** Exercise details **
Scan the listing for the word "neural" and report every line that contains it.

** Source data **
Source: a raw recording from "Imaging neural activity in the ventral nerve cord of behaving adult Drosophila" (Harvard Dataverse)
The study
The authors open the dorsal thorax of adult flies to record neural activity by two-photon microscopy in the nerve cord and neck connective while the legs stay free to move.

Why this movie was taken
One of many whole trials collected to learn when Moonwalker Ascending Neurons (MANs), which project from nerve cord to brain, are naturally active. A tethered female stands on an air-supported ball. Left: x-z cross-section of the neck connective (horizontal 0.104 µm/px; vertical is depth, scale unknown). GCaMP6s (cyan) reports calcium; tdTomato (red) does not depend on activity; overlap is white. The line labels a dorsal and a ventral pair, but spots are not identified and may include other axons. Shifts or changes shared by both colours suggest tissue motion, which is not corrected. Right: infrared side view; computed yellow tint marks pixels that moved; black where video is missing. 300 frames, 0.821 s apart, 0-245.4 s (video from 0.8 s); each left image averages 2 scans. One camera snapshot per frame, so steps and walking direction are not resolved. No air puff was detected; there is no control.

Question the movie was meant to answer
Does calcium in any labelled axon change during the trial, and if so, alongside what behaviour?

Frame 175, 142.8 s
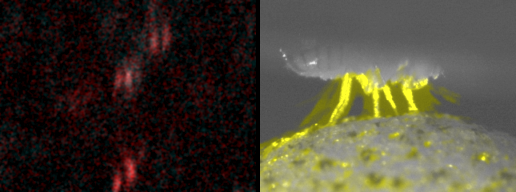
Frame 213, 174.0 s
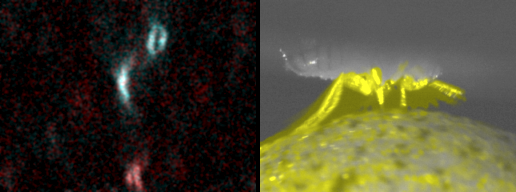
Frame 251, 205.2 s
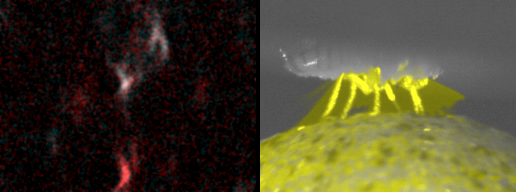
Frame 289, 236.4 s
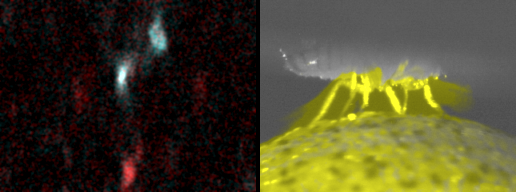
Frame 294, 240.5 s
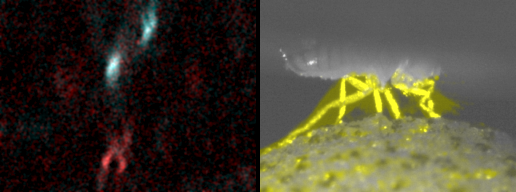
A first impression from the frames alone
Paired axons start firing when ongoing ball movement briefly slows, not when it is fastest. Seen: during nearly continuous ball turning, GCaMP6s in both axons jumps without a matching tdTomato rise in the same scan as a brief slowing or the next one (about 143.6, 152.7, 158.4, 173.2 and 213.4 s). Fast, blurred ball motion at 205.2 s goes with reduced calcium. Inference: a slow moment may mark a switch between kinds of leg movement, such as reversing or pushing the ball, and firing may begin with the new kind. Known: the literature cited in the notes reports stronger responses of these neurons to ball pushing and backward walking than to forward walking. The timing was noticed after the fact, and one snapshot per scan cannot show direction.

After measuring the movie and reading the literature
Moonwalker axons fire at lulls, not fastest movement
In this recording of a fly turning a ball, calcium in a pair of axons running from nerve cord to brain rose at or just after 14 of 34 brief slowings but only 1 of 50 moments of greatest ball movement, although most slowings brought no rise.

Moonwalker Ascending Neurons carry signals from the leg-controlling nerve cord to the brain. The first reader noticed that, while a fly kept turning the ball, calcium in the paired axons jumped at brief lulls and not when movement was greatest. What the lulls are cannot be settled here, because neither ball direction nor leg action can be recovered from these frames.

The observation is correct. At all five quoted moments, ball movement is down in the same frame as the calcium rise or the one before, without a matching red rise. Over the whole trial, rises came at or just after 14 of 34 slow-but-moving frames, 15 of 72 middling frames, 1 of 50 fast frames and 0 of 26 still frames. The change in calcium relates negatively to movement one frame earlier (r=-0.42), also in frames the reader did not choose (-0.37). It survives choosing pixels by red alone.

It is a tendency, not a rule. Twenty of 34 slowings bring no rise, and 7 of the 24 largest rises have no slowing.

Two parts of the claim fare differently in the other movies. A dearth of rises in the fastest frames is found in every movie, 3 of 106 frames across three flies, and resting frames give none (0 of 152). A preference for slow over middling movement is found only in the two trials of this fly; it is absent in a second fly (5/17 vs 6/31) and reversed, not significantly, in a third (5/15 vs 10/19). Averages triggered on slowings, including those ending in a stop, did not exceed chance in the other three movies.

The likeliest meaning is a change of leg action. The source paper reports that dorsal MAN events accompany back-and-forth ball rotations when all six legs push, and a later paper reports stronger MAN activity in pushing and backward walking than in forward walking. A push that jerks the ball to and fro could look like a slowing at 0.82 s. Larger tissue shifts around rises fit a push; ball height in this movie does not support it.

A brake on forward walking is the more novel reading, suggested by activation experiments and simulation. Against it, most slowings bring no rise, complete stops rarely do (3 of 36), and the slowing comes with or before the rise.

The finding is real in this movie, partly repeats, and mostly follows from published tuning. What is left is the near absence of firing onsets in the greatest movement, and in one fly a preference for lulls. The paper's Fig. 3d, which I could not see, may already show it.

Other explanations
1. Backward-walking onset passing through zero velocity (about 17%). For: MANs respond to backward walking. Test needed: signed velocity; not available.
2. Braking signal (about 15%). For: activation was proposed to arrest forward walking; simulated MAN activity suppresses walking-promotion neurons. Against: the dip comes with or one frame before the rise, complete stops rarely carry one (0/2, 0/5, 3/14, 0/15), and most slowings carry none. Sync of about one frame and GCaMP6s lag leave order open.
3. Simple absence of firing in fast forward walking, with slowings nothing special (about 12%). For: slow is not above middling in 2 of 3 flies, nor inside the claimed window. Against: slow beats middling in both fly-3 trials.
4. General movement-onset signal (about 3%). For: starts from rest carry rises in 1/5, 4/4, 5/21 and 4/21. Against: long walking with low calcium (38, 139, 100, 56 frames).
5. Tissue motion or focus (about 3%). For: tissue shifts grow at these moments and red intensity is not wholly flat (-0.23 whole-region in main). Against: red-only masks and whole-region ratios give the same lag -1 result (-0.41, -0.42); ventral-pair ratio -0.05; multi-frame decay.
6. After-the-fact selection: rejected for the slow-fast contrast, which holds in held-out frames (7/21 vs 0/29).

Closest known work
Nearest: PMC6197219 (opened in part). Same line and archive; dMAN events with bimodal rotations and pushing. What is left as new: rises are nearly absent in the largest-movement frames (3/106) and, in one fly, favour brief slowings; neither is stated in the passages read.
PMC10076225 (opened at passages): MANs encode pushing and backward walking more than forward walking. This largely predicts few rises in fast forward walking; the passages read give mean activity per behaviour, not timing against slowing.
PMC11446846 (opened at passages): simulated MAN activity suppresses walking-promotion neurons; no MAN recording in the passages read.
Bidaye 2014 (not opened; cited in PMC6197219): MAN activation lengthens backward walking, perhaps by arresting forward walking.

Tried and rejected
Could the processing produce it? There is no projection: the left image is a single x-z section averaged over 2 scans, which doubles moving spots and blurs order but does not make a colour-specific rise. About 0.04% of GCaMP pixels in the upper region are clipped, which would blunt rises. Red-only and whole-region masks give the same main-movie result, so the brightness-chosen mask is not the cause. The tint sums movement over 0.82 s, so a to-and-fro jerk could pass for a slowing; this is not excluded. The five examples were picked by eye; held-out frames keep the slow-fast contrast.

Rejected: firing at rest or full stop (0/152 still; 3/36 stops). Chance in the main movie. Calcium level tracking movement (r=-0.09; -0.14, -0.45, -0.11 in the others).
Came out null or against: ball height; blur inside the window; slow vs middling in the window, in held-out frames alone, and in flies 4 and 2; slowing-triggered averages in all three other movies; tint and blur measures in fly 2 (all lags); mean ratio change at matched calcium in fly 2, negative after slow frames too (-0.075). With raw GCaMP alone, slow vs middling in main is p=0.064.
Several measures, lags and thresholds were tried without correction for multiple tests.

** Solution to this exercise **
Source: a raw recording from "Imaging neural activity in the ventral nerve cord of behaving adult Drosophila" (Harvard Dataverse)
The authors open the dorsal thorax of adult flies to record neural activity by two-photon microscopy in the nerve cord and neck connective while the legs stay free to move.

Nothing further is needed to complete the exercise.